This article forms part of the series “Contractors – Shifting Sands for Medical and Allied Health Practices”
Workers in the allied health industry, such as nurses, doctors and other professionals may find themselves exposed to many different risks and hazards on a day-to-day basis, including lifting and moving patients and equipment; work-related stress; slips, trips and falls; exposure to infectious diseases and occupational violence.
As an employer, or person in control of a workplace, the operator of a medical practice in Victoria must generally comply with a series of duties and responsibilities relating to health and safety which differ slightly in respect of employees and contractors, including:
taking reasonable care (including through the implementation of appropriate policies and procedure) to minimise risks to health and safety to employees in the workplace;
ensuring individuals other than employees are not exposed to risks to their health and safety by the operation of the practice’s business undertaking;
providing employees with the necessary information, instruction, training and supervision to undertake their roles safely; and
complying with reporting obligations, such as reporting notifiable incidents to WorkSafe
Contractors and employee each have slightly different workplace rights and responsibilities in relation to occupational health and safety, but at the end of the day, what happens if an employee or contractor falls ill, or is injured at work?

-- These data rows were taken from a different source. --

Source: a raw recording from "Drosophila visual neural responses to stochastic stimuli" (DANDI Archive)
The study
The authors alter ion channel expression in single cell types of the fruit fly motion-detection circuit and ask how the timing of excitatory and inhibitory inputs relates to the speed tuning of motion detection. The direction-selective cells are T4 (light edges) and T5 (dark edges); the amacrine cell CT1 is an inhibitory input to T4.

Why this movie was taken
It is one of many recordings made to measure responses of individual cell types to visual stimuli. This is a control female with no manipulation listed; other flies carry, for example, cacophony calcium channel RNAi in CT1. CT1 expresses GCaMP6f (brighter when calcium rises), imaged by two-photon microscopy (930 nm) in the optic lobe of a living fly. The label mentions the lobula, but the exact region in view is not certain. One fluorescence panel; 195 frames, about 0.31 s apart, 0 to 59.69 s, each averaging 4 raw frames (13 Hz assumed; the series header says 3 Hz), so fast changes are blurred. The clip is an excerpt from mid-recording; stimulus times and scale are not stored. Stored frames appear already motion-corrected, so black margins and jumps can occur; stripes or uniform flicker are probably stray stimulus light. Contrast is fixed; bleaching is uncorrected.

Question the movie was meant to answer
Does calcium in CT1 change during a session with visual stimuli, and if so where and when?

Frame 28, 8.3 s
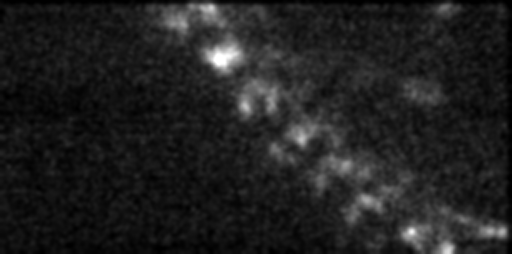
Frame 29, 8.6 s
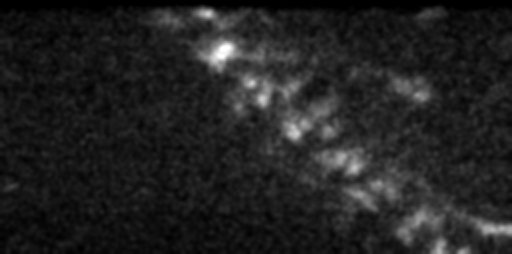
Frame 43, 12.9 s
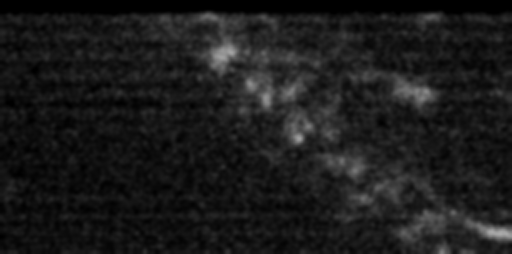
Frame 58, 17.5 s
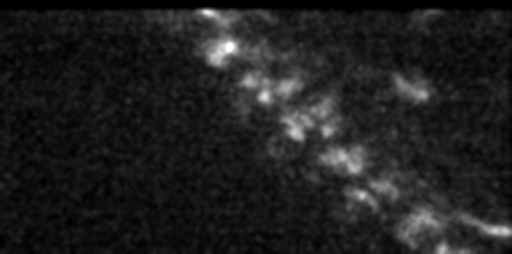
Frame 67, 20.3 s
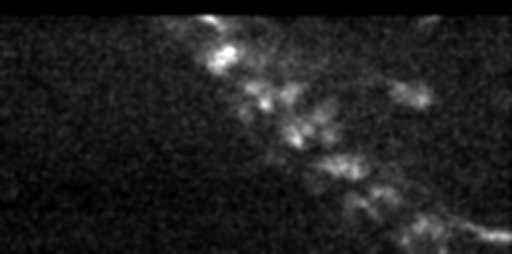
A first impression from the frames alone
CT1 terminals lose about half their signal together and then recover, showing a maintained calcium level that can be suppressed. Seen: from 12.3 to 13.2 s every cluster dims, including the brightest, and at 13.5 s the off-row patch is about as bright as the best terminal. The neurite and patch keep their brightness. The paired-spot view is comparable at 10.2, 12.9 and 17.5 s, so a change of plane does not easily explain it, and the recovery excludes bleaching. No column leads at 0.3 s sampling. Known from earlier work: CT1 terminals are electrically almost isolated, and lobula CT1 calcium falls to bright bars. Inference: the terminals hold a sustained calcium level, and so perhaps tonic GABA release, which a shared input withdraws. Disinhibition of T4 or T5 would then be part of the signal. The fall begins within about a second of the second stripe block.

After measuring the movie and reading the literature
Fly neuron's terminals briefly dim together by half
Once in a one-minute recording from one fly, all ten measured spots along a row of an inhibitory visual neuron's terminals lost about half their calcium-sensor glow together and recovered within about two seconds, while a bright fibre segment and a patch beside the row hardly changed; the cause is unknown.

CT1 is a single wide-field inhibitory neuron whose terminals serve the motion detectors column by column (established; its compartmentalisation is noted in the paper opened). Did all its visible terminals really dim together, and what does that mean?

The limits come first. This is one event in one fly. It occurred at one of six stimulus-block changes, and none of five other movies shows a fall of its size. Stimulus, behaviour, transmitter release and a calcium-insensitive marker were not recorded, so the cause and the proposed disinhibition of T4 or T5 cannot be tested here.

The dimming itself is real. At frame 44 the six terminals stood at 0.39-0.56 of their preceding level, and the row mean was back by frame 48. Because the preparation moves in depth, I compared each frame with frames of the same spatial pattern. All ten row regions stood at 0.47-0.65 in frames 44-45, and eight lay below anything else in their own record at both frames. Matching only to similar stimulus blocks, or on neurite, patch and margin, gave 0.54-0.60. Background light was steady and recovery was full, which excludes laser change and bleaching. Defocus is unlikely but not zero: frame 44 is the most displaced frame. Averaging or excerpting could not produce a fall in area means, though the excerpt hides how often it happens.

The far-end neurite and patch stayed at 0.92-1.01. However, two thinner processes fell by up to 22%, and nothing shows that neurite and patch belong to this cell or can respond, so sparing is only partly shown.

A reversible loss of half the signal implies a maintained calcium level beforehand. That is inference, and a pH change is not excluded.

Stray light alternates between flicker and steady stripes every 32.5 frames or so, and the fall follows one such change. The other five changes gave +0.04 to -0.16, against -0.43. Either that block had unusual content, or a shared input unrelated to the stimulus acted; I rate these equally. After depth matching, smaller row-wide falls (0.80-0.91) remain in one control and in the cacophony-RNAi fly, and row-wide rises occur in three controls, one after stray light had gone out. An apparent smaller repeat in a fourth control vanished on matching.

Falls of calcium in lobula CT1 terminals to bright bars, with disinhibition of T5 proposed, are already published (PMC8371135). What remains new is the row-wide extent of one fall. The source paper could not be opened. Aligning whole sessions to stimulus logs, with a red marker and recorded behaviour, would decide.

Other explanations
1. Z-motion or defocus (about 7%). For: the plane jitters, frame 44 has the largest margin (16 px, beyond the 14 px sampled elsewhere) and the poorest pattern match in the dip (r 0.84), and raw neurite and patch dip there. Against: frame 45 has margin 11, match 0.88 and ratio 0.55; three matching schemes agree; frames with margins of 12-14 are bright.
2. Laser, detector or stray light (<2%): background, neurite and patch unchanged.
3. Bleaching (<1%): full recovery.
4. Averaging four raw frames, 1 px smoothing, stored motion correction or the excerpt (<3%): these blur time and space but conserve area means apart from lost edges; terminals D and E lie well inside the frame and fall too. Excerpting cannot create the fall but hides how often it occurs. Single-plane projection leaves out-of-plane terminals unseen.
5. Non-calcium quenching in the terminals, such as a pH shift (about 7%): not excluded.
6. Neurite and patch from another cell, or unable to respond (about 40%): this weakens the sparing claim, not the dip. Outside the dip the depth-matched row correlates 0.18 with neurite and 0.26 with patch but 0.45-0.56 with the two thinner processes, which may carry part of the signal or scattered light from terminals.
7. A stereotyped block-onset response: disfavoured by 5 of 5 other onsets being much smaller, though block contents are unknown.

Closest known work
Nearest, PMC8371135 (opened): GCaMP6f in CT1 terminals of lobula layer 1 rises to dark bars and falls to bright bars at the same place, with rises in the surround; disinhibitory ON input to T5 is proposed. Same: calcium decrements in CT1 terminals, and the disinhibition idea. Differs: theirs are local, averaged and stimulus-defined. Left as new: one row-wide fall by about half, little shared by the far-end neurite and patch.
PMC10168698 (opened in part): brain-wide activity follows walking, GABAergic neurons included. Same: a shared non-visual modulation is plausible. Differs: mostly increases; no CT1 result in the passages read.
PMC9651947 (not opened, abstract): shared gain and locomotion signals in visual projection neurons; different cells.
PMC12548851 (not opened, abstract): CT1 wiring on T5; anatomy.
CT1 compartmentalisation: known here only as a citation within PMC8371135; the original was not found.

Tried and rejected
Depth regression (pattern PCs, margin, shift): explains 15% of row variance and leaves the dip at 0.56.
Stray-light brightness as luminance: r = 0.39 at one-frame lag in flicker blocks, at most 0.22 at others; not trusted, as stray light may contaminate the row.
Stripe phase against row, surrogate test: main r = -0.31, p = 0.23. Only the cac-RNAi movie is significant (r = 0.64, p = 0.02, uncorrected over six), with opposite sign.
Onset-locked mean of the other five blocks: no reliable effect.
Leading column: C, D, E and F cross half-fall about 0.7 frame before A and B; not interpretable at this sampling and jitter.
My earlier use of rec_15982763 frame 22 as a smaller repeat, and my earlier statement that thin processes stay near 1: both dropped after a check.
First registration script failed, rerun as a check. Stimulus phase was not reliable in rec_15983095 and rec_15982199.

Workers’ compensation insurance is compulsory for all employers in Victoria who pay, or expect to pay, more than a threshold level of rateable remuneration each financial year. Insurance is mandatory, so that employees (and your practice) are protected against financial hardship as a result of workplace injuries and illnesses and so that employees can access return-to-work programs.
Independent contractors that employ their own staff may be required to have their own worker’s compensation insurance policies, and the remuneration paid to a true independent contractor is typically not taken into account in calculating your “rateable remuneration” and associated insurance premiums. However, individuals who are treated as independent contractors cannot take out workers compensation insurance to cover themselves, and it is not enough just to label someone an “independent contractor” to avoid having to account for them in your insurance cover, or to avoid liability to compensate them in the event they become ill, or are injured at work.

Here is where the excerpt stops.